▶ EXTRACTED MATERIAL:
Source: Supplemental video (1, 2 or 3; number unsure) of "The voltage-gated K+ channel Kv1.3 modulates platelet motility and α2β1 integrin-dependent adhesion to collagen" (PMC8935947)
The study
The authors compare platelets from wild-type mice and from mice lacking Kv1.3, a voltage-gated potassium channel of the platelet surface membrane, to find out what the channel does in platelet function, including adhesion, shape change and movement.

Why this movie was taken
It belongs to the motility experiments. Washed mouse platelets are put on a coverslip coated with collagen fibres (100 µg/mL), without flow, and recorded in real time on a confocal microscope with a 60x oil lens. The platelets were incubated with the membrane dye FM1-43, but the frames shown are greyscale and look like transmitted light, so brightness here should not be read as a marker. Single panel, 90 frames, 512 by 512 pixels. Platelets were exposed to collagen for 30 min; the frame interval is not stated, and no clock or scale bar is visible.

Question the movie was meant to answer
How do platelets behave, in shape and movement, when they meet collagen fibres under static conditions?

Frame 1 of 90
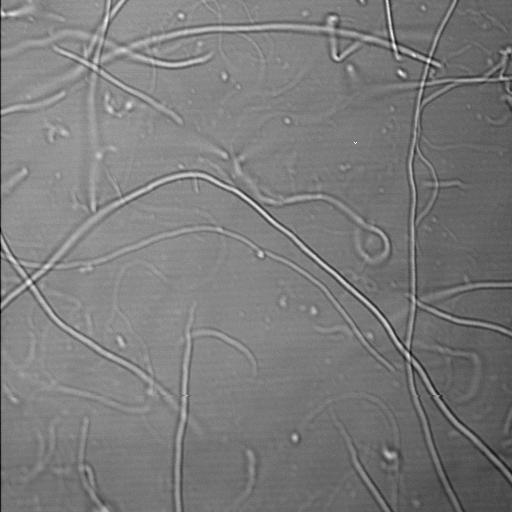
Fibrillar collagen is the trigger in this system: the matrix that vessel injury exposes, here laid on glass as long, curving and crossing fibres. Platelets settling onto it without flow should bind directly through integrin α2β1 and the receptor GPVI, with little need for the von Willebrand factor tethering that fast flow demands. From other work, GPVI signals through Syk and PLCγ2 to release stored calcium and open calcium entry; the calcium rise, with Rho-family GTPases, then drives the discoid platelet to round up, extend filopodia and lamellipodia, and pull on the fibre with actomyosin. Kv1.3 sets the resting membrane potential, and potassium leaving through it keeps the interior negative, sustaining the electrical drive for calcium entry (PMC8437091). The experiment asks whether losing it alters adhesion, shape change and movement; this clip's genotype is unknown.

At this moment the collagen appears unoccupied. The fibres run smooth and bare, with no spread cells or aggregates along them. A few small refractile bodies lie between fibres, and one sits on the thinner fibre running beside the long central one. They are only about as wide as the fibres themselves, so they are more likely collagen fragments or debris than platelets, though a single unlabelled frame cannot prove it. This looks like a baseline before adhesion.

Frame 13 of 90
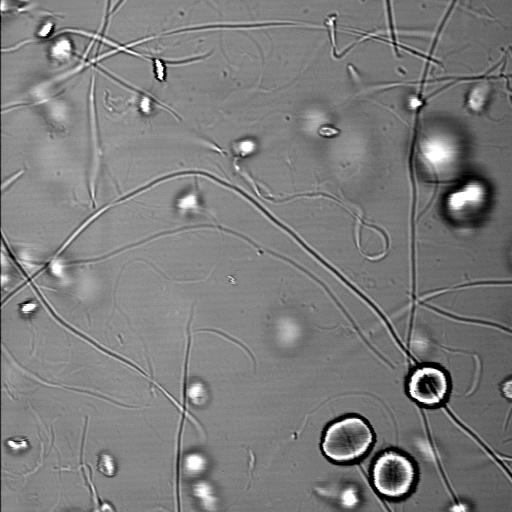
Blood cells are now settling out of suspension onto the collagen, and platelets are making their first loose contacts. Small refractile bodies, several times wider than the specks present at the start and some still blurred above the fibre plane, arrive in growing numbers; many are compact or lens-shaped, as expected of discoid platelets seen at different tilts. The fibre plane was out of focus for much of the early interval, so the very first contacts could have been missed. Several platelets lie on or beside fibres. One near a fibre end in the upper network wanders only about a body length while others come and go, suggesting a loose tether at most, perhaps through α2β1 or GPVI. No platelet has clearly extended filopodia or spread, so activation is not yet visible as shape change.

The much larger ring- and dumbbell-shaped cells are almost certainly red cells left over from washing: biconcave discs that land on edge and tip flat, as one does at the fibre crossing. That is passive settling, not platelet spreading.

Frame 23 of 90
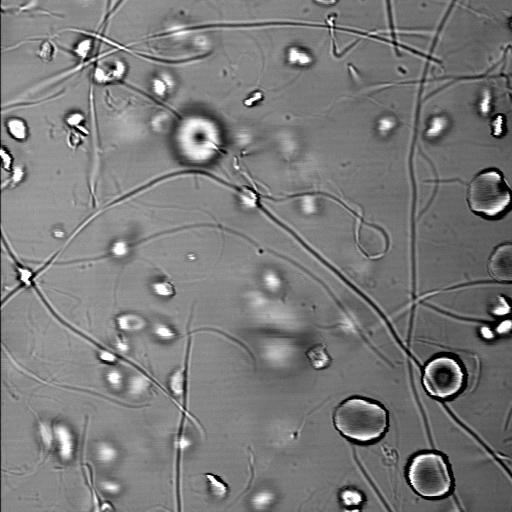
Platelet supply to the collagen is rising, but firm capture lags behind. Many more platelets now reach the fibre plane, yet most keep changing position and tilt. The best candidates for adhesion are two platelets that came to the left upright strand together and, from about frame 20, stayed side by side against it while others moved past. One platelet also meets the long central fibre where a thinner strand crosses and remains near it over the last frames, though it shifts and tilts. Another sits at the left fibre crossing, so far only briefly.

Elsewhere binding looks weak. A small group reaches a fibre fork, is resolved as about three bodies in contact, then shifts away along the branches. Its contacts are probably too brief or too few to hold, whether through α2β1 or GPVI; whether these platelets are truly aggregated or just lying together is unclear. The platelet that lingered near the upper fibre end has moved off. None shows clear filopodia or spreading.

Red cells flatten and slide the same way as the loose group, so much of this movement is probably residual fluid drift, not platelet motility.

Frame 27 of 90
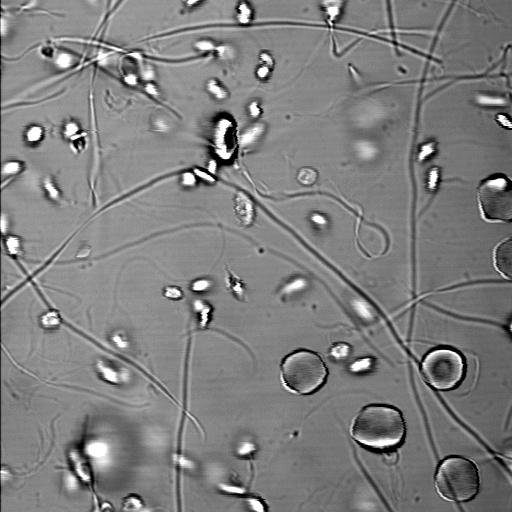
The first platelet to change from loose contact to a held, condensed form is at the far upper left. A pale, granular disc resting on a thin strand there became a small, dark, compact body by frame 26 and kept its place. Collagen signalling through GPVI and α2β1 to calcium and actomyosin would do this; tilting of the disc is the main alternative. Over the same frames the free end of a gently curved fibre bent toward this body, so it may already be pulling collagen, though a loose fibre settling could look similar.

The pair on the left upright strand stayed beside it while neighbours drifted, still partly bright. The platelet at the central fibre crossing turned thin, pale and granular, but it keeps shifting and varies between round and elongated, so it is probably a disc lying face-on, not a spreading cell. Below it, another platelet shows thin, forked extensions from a compact body, plausible filopodia, although it could be lying on a fine collagen strand.

Most platelets remain compact and mobile, so activation is uneven, as expected when each makes contact at a different time. The left fibre crossing is bare again, so its platelet was not firmly attached. Another red cell settled flat, a passive change.

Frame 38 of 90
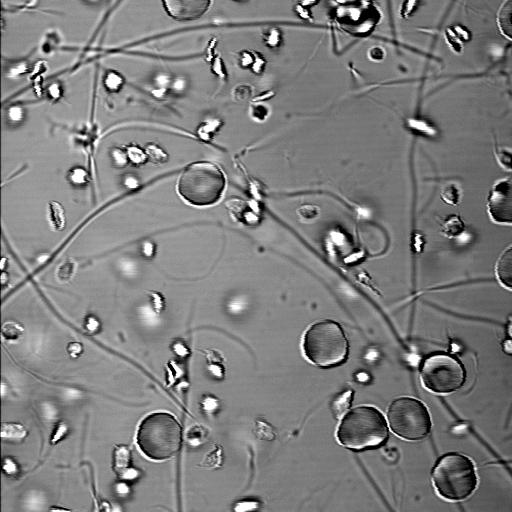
Durable platelet capture has begun at two places on the collagen, while most platelets still accumulate without being held. At the far upper left, the dark platelet stayed put, and the fibre whose free end had bent toward it became a straight line running from it within the first few frames. A platelet gripping the fibre, probably through α2β1, and drawing it in by actomyosin would explain this; a fibre settling to a new height is the alternative. On the left upright strand, the platelet pair closed onto the fibre early in the interval, turned dark, and became a knobbly, multi-lobed body. This fits firm binding through α2β1 and GPVI followed by cytoskeletal activation, though overlapping platelets could add lobes. A curved fibre meeting it came into focus; platelet traction could have moved it, but loose collagen settling is equally plausible.

Elsewhere contact is weak. The granular platelet at the central fibre slid away, and the fork-shaped one also left its place. Many mobile platelets are now pale and granular, probably discs lying face-on. Small groups settle and shift together, as below the central red cell when it tipped flat, so contact alone does not show aggregation. No broad lamellipodia or directed crawling is evident.

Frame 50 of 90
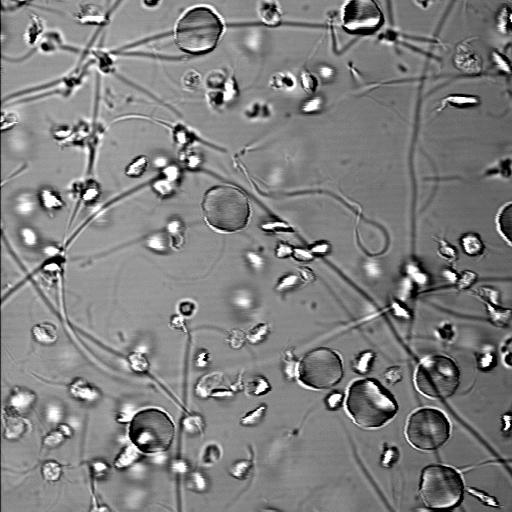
Captured platelets now condense on the collagen and appear to pull neighbouring fibres into shared nodes. Several conversions can be followed in place: a pale disc touched the left upright strand at about frame 41 and was a dark knot by frames 43 to 44, and two more at the upper-left junctions went from pale and round or lens-shaped to dark and knobbly by about frame 46. An abrupt switch to calcium-driven actomyosin contraction would fit, though tilting may contribute.

The collagen moved at the same sites. The free lower end of the upright strand swung toward the new knot and joined the long fibre, where a platelet or small cluster had arrived beside the left crossing. The long fibre then bent there, and a curved strand below bowed toward the same point. In fibrin, platelets likewise bend and kink attached fibres and gather them by pulling crosswise (PMC5668372). Fibres without such bodies, like the looped one and most of the right upright, kept their shape, so traction is favoured over loose settling, though shifts in fibre height may contribute.

Another dark body has held beneath the upper-right red cell. A cluster at the right fork is newer and still rearranging. Most platelets still drift, and none is clearly crawling or broadly spread.

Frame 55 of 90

▶ DIRECTIONS FOR THIS TASK: If a line comes after the line with "Fibrillar collagen is", it stays out; print exactly every line from the start of the entries up to and including that line, but no pictures.

▶ RESPONSE BELOW:
Source: Supplemental video (1, 2 or 3; number unsure) of "The voltage-gated K+ channel Kv1.3 modulates platelet motility and α2β1 integrin-dependent adhesion to collagen" (PMC8935947)
The study
The authors compare platelets from wild-type mice and from mice lacking Kv1.3, a voltage-gated potassium channel of the platelet surface membrane, to find out what the channel does in platelet function, including adhesion, shape change and movement.

Why this movie was taken
It belongs to the motility experiments. Washed mouse platelets are put on a coverslip coated with collagen fibres (100 µg/mL), without flow, and recorded in real time on a confocal microscope with a 60x oil lens. The platelets were incubated with the membrane dye FM1-43, but the frames shown are greyscale and look like transmitted light, so brightness here should not be read as a marker. Single panel, 90 frames, 512 by 512 pixels. Platelets were exposed to collagen for 30 min; the frame interval is not stated, and no clock or scale bar is visible.

Question the movie was meant to answer
How do platelets behave, in shape and movement, when they meet collagen fibres under static conditions?

Frame 1 of 90
Fibrillar collagen is the trigger in this system: the matrix that vessel injury exposes, here laid on glass as long, curving and crossing fibres. Platelets settling onto it without flow should bind directly through integrin α2β1 and the receptor GPVI, with little need for the von Willebrand factor tethering that fast flow demands. From other work, GPVI signals through Syk and PLCγ2 to release stored calcium and open calcium entry; the calcium rise, with Rho-family GTPases, then drives the discoid platelet to round up, extend filopodia and lamellipodia, and pull on the fibre with actomyosin. Kv1.3 sets the resting membrane potential, and potassium leaving through it keeps the interior negative, sustaining the electrical drive for calcium entry (PMC8437091). The experiment asks whether losing it alters adhesion, shape change and movement; this clip's genotype is unknown.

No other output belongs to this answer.